_What is required:_
Copy every line of the data that includes the string "adult".

----------------

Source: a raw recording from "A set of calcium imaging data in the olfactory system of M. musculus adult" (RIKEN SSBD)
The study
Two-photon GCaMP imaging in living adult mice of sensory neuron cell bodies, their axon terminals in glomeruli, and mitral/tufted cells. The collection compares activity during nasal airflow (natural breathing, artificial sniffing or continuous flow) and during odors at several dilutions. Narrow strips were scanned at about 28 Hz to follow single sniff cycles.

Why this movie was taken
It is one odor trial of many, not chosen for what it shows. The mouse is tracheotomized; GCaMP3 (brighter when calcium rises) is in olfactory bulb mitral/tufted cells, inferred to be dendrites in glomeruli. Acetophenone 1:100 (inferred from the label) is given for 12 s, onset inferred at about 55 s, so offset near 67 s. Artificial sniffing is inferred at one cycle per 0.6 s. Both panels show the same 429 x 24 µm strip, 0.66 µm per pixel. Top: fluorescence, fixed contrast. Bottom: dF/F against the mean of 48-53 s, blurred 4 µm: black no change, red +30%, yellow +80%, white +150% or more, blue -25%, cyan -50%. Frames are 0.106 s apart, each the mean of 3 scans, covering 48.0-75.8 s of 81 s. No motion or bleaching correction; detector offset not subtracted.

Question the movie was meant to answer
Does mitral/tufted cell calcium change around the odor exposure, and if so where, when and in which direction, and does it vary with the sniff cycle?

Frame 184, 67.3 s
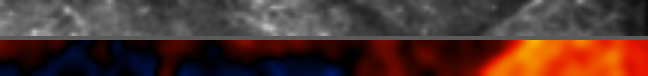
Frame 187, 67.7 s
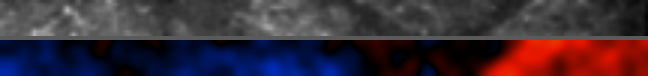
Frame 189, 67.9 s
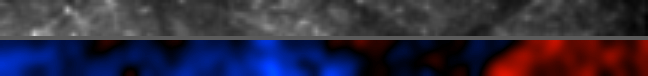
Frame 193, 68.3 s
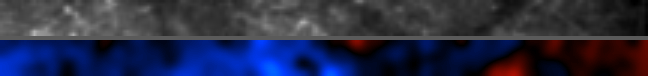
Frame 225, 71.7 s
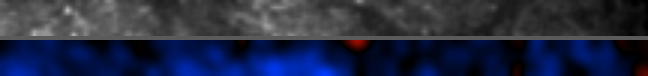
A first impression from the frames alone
Odor offset silences the airflow rhythm for about 2 s, and the deficit maps onto airflow-driven rather than odor-excited tufts. Seen: sniff-locked crests of about 26-31% continue to 67.0 s, those due near 67.6 and 68.2 s are missing, small swings return near 69.3 s at the old spacing and phase, and they grow to 71.8 s. The deficit is deepest where the pre-odor rhythm was strongest (correlation about 0.9 in four trials, from the notes), while the strongest odor responder goes only 5-8% below baseline. Inference: tufts that followed odor-laden inhalations one cycle earlier do not follow clean ones, so they could still burst. Odor may cross-adapt airflow-sensitive sensory neurons, or leave inhibition that cancels weak drive only. A brief flow disturbance at valve switching is another possibility.

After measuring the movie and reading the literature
After odor, airflow-driven bulb rhythm nearly stops
In four of four recordings with the same odor, the small calcium pulses that sniffs of plain air drive in part of the mouse olfactory bulb almost vanished for a few cycles after a 12-second odor ended, and were only partly back eight seconds later; the cause was not tested.

The cause cannot be settled here: there is no flow record, blank-valve trial, second odor or sensory-terminal imaging. What follows rests on four trials of one odor in one labelled field.

Before odor, each 0.60 s artificial sniff produces a small calcium pulse in the mitral/tufted neuropil, largest in the middle territory. During acetophenone the pulses grow, and the right-hand territory responds most strongly. At offset they collapse.

The gap is present in 4 of 4 trials: the last large crest falls at 66.8-67.0 s, none occurs near 67.6 s, and small crests reappear at 68.2-68.8 s with the old spacing. The falling fluorescence does not hide them. Fitting it out leaves 16-35% of the pre-odor rhythm in the middle, whereas real pre-odor rhythm added to the same decays is recovered at about 90%, never below 79%. So "silenced" is too strong. "About 2 s" is too short: the rhythm averages 26% at 68.0-69.3 s and 48% at 74.5-75.8 s, against never below 86% in matched pre-odor windows, and in the main trial it peaks at 60% then slips to about 40%. The mean signal also stays low.

The deficit follows pre-odor rhythm strength in 4 of 4 trials (r = -0.76 to -0.85), but that is expected whenever sniff-driven activity is lost: a region can lose only what it had. A simple burst-and-decay calculation predicts a drop of 2.3-4.9 times the rhythm amplitude; middle floors are 2.6-3.5 and strong-responder floors 2.3-4.9. Selective targeting of airflow-driven tufts is therefore not shown.

Could the data handling produce this? Each frame averages three scans over 0.106 s, which softens a 0.6 s rhythm equally before and after odor. The excerpt ends at 75.8 s, so full recovery is unseen. The unknown black level inflates percentages, but rhythm ratios share one denominator. The narrow strip cannot exclude a small focus change (structure correlation 0.84 in the main trial).

Adapted sensory input is my leading inference (about 35%), followed by sustained lower flow or slow washout (32%) and lingering inhibition (20%). Two results go against adaptation: rhythm loss is not greater where the odor response is greater, and early loss is similar in the middle and left territories, as a flow change would give. I withdraw regional differences as evidence against flow, since they did not survive the decay fit.

The nearest paper opened, PMC4585128, shows reduced odor responses for minutes after 30 s of odor, attributed to the sensory neurons. Left as new, within the passages I read, is the loss of plain-air pacing seconds after offset. The likely source paper could not be opened and may show it. Flow recording with blank-valve trials would decide first.

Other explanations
(a) Sustained lower nasal flow or slow washout after valve switching, ~32%. For: territories lose rhythm together, to 0.16-0.35 in mid and 0.17-0.30 at the left end. My earlier argument that retained fraction differs by region does not survive the decay fit: the strong responder gives 0.50, -0.01, 0.23, -0.58, too noisy to compare. Against: only that spacing stays near 0.60 s, which a weaker pump stroke would also allow. A one-to-two-cycle disturbance alone is unlikely (<5%), as the deficit persists at 75 s.
(b) Indicator nonlinearity or decay masking as main cause, ~8%. Masking is refuted for mid and left by injection. Nonlinearity may shrink small pulses at low calcium but cannot by itself make the undershoot.
(c) Focus shift, blood flow or bleaching, ~5%. For: structure correlation 0.84 in main; responder baseline drifts down to the end; no reference channel. Against: four repeats, start at offset, loss of rhythm as well as baseline.
(d) Selective targeting of airflow-driven tufts: the map is equally expected from a floor effect, so it is neither shown nor excluded.

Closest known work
Nearest opened: PMC4585128 (passages). 30 s odor lowers later glomerular responses to the same and similar odors for minutes, attributed to sensory-neuron adaptation. Same: prolonged odor reduces later drive. Left as new: the probe here is plain-air sniffing seconds after offset, with loss of its rhythm and an undershoot.
PMC8059884 (passages): suppressive mitral/tufted calcium nearly always accompanies reduced glutamate; adaptation is one proposed cause. Differs: 2-4 s odors, scored to 0.5 s after offset.
PMC6597857 (passages): artificial inhalation; some superficial tufted cells respond to clean air; small post-odor transients read as incomplete clearance. Differs: 0.25 Hz, no post-odor loss in the passages read.
PMC7378796 (passages): odor-free sniff-locking, partly mechanosensory. No post-odor loss in the passages read.
PMC3578271 (passages): juxtaglomerular OFF responses, a possible source of inhibition.
PMC8474650, PMC3610170: no post-odor airflow gap in passages read. PMC3027679: no match to my words. PMC4299258: not in the open collection. PMC7335155: title and opening only.

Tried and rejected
Decay masking the crests: rejected for mid and left territories by fit and injection control. One-to-two-cycle flow disturbance: disfavoured by the deficit at 75 s. Full silence for 2 s: rejected, a residue remains. Regional difference in retained rhythm as evidence against flow: withdrawn. Sparing of the strong responder: not supported after scaling by its own rhythm, and its locked amplitude is too noisy to judge. Duplicate frames and saturation: none. Gross lateral motion: rejected; small focus change not excluded. Per-column retained ratios in columns 24-48: unusable, denominator near zero.

----------------

_Output:_
Source: a raw recording from "A set of calcium imaging data in the olfactory system of M. musculus adult" (RIKEN SSBD)
Two-photon GCaMP imaging in living adult mice of sensory neuron cell bodies, their axon terminals in glomeruli, and mitral/tufted cells. The collection compares activity during nasal airflow (natural breathing, artificial sniffing or continuous flow) and during odors at several dilutions. Narrow strips were scanned at about 28 Hz to follow single sniff cycles.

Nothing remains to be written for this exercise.